### WHAT THIS TASK INVOLVES
With spelling and spacing unchanged, write out each line of the material.

------------

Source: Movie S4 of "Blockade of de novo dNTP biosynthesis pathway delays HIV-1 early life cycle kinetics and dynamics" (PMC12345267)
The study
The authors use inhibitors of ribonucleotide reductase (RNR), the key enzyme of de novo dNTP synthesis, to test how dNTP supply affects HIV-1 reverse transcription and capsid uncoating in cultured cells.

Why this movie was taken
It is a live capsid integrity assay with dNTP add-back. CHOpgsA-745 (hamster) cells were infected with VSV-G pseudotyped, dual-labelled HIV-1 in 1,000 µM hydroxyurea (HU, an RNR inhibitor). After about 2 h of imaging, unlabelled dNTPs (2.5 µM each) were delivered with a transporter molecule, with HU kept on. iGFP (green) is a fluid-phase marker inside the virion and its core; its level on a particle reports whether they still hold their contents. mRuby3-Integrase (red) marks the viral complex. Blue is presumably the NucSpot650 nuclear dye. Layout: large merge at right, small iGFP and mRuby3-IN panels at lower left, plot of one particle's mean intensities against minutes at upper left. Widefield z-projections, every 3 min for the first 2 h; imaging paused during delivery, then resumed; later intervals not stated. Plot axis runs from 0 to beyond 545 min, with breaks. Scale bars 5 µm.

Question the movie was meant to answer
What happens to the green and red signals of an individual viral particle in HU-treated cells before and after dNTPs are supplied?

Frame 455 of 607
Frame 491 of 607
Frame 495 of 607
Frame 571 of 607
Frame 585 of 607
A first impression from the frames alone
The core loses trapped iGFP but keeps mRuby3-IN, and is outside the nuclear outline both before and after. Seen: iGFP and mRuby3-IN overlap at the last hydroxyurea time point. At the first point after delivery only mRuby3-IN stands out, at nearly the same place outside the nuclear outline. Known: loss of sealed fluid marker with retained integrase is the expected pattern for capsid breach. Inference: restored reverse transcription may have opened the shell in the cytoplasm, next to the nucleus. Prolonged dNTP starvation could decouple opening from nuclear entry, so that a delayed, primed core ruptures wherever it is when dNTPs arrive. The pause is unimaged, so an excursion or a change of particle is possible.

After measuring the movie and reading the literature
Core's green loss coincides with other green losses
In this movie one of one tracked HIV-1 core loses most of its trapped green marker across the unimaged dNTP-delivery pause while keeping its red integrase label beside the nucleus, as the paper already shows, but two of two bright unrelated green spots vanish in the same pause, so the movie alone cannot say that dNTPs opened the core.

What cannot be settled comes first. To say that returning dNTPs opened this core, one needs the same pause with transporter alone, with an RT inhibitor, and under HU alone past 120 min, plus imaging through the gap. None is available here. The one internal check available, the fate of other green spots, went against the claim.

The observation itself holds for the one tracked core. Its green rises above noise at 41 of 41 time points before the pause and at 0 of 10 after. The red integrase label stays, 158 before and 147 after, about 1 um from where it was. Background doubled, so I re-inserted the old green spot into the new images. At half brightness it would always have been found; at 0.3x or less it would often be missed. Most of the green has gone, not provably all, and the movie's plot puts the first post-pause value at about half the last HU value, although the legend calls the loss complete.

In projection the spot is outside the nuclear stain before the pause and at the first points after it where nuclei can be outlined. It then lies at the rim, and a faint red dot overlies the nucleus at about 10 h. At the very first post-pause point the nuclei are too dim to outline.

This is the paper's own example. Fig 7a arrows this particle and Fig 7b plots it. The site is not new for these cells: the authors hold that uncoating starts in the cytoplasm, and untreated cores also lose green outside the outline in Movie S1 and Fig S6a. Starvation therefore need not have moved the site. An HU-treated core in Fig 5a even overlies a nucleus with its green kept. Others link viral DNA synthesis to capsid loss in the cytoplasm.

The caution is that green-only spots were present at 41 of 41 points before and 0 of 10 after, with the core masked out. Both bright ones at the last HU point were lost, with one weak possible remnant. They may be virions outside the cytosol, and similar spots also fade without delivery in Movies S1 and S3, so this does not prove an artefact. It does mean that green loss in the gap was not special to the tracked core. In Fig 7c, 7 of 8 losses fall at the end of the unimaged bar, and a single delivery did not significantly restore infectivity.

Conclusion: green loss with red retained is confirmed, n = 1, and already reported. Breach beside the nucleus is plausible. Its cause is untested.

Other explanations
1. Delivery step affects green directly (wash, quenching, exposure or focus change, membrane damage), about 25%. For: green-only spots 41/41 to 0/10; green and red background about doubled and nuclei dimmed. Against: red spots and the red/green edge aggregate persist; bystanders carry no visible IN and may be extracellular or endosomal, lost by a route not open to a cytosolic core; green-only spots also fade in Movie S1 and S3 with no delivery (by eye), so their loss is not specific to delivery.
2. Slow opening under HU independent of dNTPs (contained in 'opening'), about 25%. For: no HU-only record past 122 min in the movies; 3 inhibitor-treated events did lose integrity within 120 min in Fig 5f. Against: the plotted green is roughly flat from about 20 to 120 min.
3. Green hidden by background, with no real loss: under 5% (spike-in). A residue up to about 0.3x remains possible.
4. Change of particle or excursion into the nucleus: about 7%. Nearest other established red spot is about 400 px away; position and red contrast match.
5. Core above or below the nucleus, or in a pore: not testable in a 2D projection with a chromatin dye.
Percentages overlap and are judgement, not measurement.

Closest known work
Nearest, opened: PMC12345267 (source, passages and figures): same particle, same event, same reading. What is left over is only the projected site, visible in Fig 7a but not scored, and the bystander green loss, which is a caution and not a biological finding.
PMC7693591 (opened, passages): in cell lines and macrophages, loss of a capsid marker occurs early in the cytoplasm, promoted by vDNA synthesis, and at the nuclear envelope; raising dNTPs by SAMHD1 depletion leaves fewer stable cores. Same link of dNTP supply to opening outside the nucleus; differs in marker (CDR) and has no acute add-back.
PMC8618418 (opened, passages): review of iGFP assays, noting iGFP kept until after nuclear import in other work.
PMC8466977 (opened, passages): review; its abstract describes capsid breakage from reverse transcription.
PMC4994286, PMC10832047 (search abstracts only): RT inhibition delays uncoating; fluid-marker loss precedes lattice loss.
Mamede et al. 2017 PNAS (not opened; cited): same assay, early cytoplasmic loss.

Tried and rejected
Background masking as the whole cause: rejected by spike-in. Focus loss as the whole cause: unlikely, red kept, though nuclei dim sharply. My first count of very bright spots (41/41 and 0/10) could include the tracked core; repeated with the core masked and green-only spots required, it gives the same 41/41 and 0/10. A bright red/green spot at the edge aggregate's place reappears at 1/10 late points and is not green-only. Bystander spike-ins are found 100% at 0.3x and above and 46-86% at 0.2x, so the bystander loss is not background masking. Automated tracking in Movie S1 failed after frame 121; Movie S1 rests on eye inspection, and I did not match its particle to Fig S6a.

------------

### EXPECTED ANSWER
Source: Movie S4 of "Blockade of de novo dNTP biosynthesis pathway delays HIV-1 early life cycle kinetics and dynamics" (PMC12345267)
The study
The authors use inhibitors of ribonucleotide reductase (RNR), the key enzyme of de novo dNTP synthesis, to test how dNTP supply affects HIV-1 reverse transcription and capsid uncoating in cultured cells.

Why this movie was taken
It is a live capsid integrity assay with dNTP add-back. CHOpgsA-745 (hamster) cells were infected with VSV-G pseudotyped, dual-labelled HIV-1 in 1,000 µM hydroxyurea (HU, an RNR inhibitor). After about 2 h of imaging, unlabelled dNTPs (2.5 µM each) were delivered with a transporter molecule, with HU kept on. iGFP (green) is a fluid-phase marker inside the virion and its core; its level on a particle reports whether they still hold their contents. mRuby3-Integrase (red) marks the viral complex. Blue is presumably the NucSpot650 nuclear dye. Layout: large merge at right, small iGFP and mRuby3-IN panels at lower left, plot of one particle's mean intensities against minutes at upper left. Widefield z-projections, every 3 min for the first 2 h; imaging paused during delivery, then resumed; later intervals not stated. Plot axis runs from 0 to beyond 545 min, with breaks. Scale bars 5 µm.

Question the movie was meant to answer
What happens to the green and red signals of an individual viral particle in HU-treated cells before and after dNTPs are supplied?

Frame 455 of 607
Frame 491 of 607
Frame 495 of 607
Frame 571 of 607
Frame 585 of 607
A first impression from the frames alone
The core loses trapped iGFP but keeps mRuby3-IN, and is outside the nuclear outline both before and after. Seen: iGFP and mRuby3-IN overlap at the last hydroxyurea time point. At the first point after delivery only mRuby3-IN stands out, at nearly the same place outside the nuclear outline. Known: loss of sealed fluid marker with retained integrase is the expected pattern for capsid breach. Inference: restored reverse transcription may have opened the shell in the cytoplasm, next to the nucleus. Prolonged dNTP starvation could decouple opening from nuclear entry, so that a delayed, primed core ruptures wherever it is when dNTPs arrive. The pause is unimaged, so an excursion or a change of particle is possible.

After measuring the movie and reading the literature
Core's green loss coincides with other green losses
In this movie one of one tracked HIV-1 core loses most of its trapped green marker across the unimaged dNTP-delivery pause while keeping its red integrase label beside the nucleus, as the paper already shows, but two of two bright unrelated green spots vanish in the same pause, so the movie alone cannot say that dNTPs opened the core.

What cannot be settled comes first. To say that returning dNTPs opened this core, one needs the same pause with transporter alone, with an RT inhibitor, and under HU alone past 120 min, plus imaging through the gap. None is available here. The one internal check available, the fate of other green spots, went against the claim.

The observation itself holds for the one tracked core. Its green rises above noise at 41 of 41 time points before the pause and at 0 of 10 after. The red integrase label stays, 158 before and 147 after, about 1 um from where it was. Background doubled, so I re-inserted the old green spot into the new images. At half brightness it would always have been found; at 0.3x or less it would often be missed. Most of the green has gone, not provably all, and the movie's plot puts the first post-pause value at about half the last HU value, although the legend calls the loss complete.

In projection the spot is outside the nuclear stain before the pause and at the first points after it where nuclei can be outlined. It then lies at the rim, and a faint red dot overlies the nucleus at about 10 h. At the very first post-pause point the nuclei are too dim to outline.

This is the paper's own example. Fig 7a arrows this particle and Fig 7b plots it. The site is not new for these cells: the authors hold that uncoating starts in the cytoplasm, and untreated cores also lose green outside the outline in Movie S1 and Fig S6a. Starvation therefore need not have moved the site. An HU-treated core in Fig 5a even overlies a nucleus with its green kept. Others link viral DNA synthesis to capsid loss in the cytoplasm.

The caution is that green-only spots were present at 41 of 41 points before and 0 of 10 after, with the core masked out. Both bright ones at the last HU point were lost, with one weak possible remnant. They may be virions outside the cytosol, and similar spots also fade without delivery in Movies S1 and S3, so this does not prove an artefact. It does mean that green loss in the gap was not special to the tracked core. In Fig 7c, 7 of 8 losses fall at the end of the unimaged bar, and a single delivery did not significantly restore infectivity.

Conclusion: green loss with red retained is confirmed, n = 1, and already reported. Breach beside the nucleus is plausible. Its cause is untested.

Other explanations
1. Delivery step affects green directly (wash, quenching, exposure or focus change, membrane damage), about 25%. For: green-only spots 41/41 to 0/10; green and red background about doubled and nuclei dimmed. Against: red spots and the red/green edge aggregate persist; bystanders carry no visible IN and may be extracellular or endosomal, lost by a route not open to a cytosolic core; green-only spots also fade in Movie S1 and S3 with no delivery (by eye), so their loss is not specific to delivery.
2. Slow opening under HU independent of dNTPs (contained in 'opening'), about 25%. For: no HU-only record past 122 min in the movies; 3 inhibitor-treated events did lose integrity within 120 min in Fig 5f. Against: the plotted green is roughly flat from about 20 to 120 min.
3. Green hidden by background, with no real loss: under 5% (spike-in). A residue up to about 0.3x remains possible.
4. Change of particle or excursion into the nucleus: about 7%. Nearest other established red spot is about 400 px away; position and red contrast match.
5. Core above or below the nucleus, or in a pore: not testable in a 2D projection with a chromatin dye.
Percentages overlap and are judgement, not measurement.

Closest known work
Nearest, opened: PMC12345267 (source, passages and figures): same particle, same event, same reading. What is left over is only the projected site, visible in Fig 7a but not scored, and the bystander green loss, which is a caution and not a biological finding.
PMC7693591 (opened, passages): in cell lines and macrophages, loss of a capsid marker occurs early in the cytoplasm, promoted by vDNA synthesis, and at the nuclear envelope; raising dNTPs by SAMHD1 depletion leaves fewer stable cores. Same link of dNTP supply to opening outside the nucleus; differs in marker (CDR) and has no acute add-back.
PMC8618418 (opened, passages): review of iGFP assays, noting iGFP kept until after nuclear import in other work.
PMC8466977 (opened, passages): review; its abstract describes capsid breakage from reverse transcription.
PMC4994286, PMC10832047 (search abstracts only): RT inhibition delays uncoating; fluid-marker loss precedes lattice loss.
Mamede et al. 2017 PNAS (not opened; cited): same assay, early cytoplasmic loss.

Tried and rejected
Background masking as the whole cause: rejected by spike-in. Focus loss as the whole cause: unlikely, red kept, though nuclei dim sharply. My first count of very bright spots (41/41 and 0/10) could include the tracked core; repeated with the core masked and green-only spots required, it gives the same 41/41 and 0/10. A bright red/green spot at the edge aggregate's place reappears at 1/10 late points and is not green-only. Bystander spike-ins are found 100% at 0.3x and above and 46-86% at 0.2x, so the bystander loss is not background masking. Automated tracking in Movie S1 failed after frame 121; Movie S1 rests on eye inspection, and I did not match its particle to Fig S6a.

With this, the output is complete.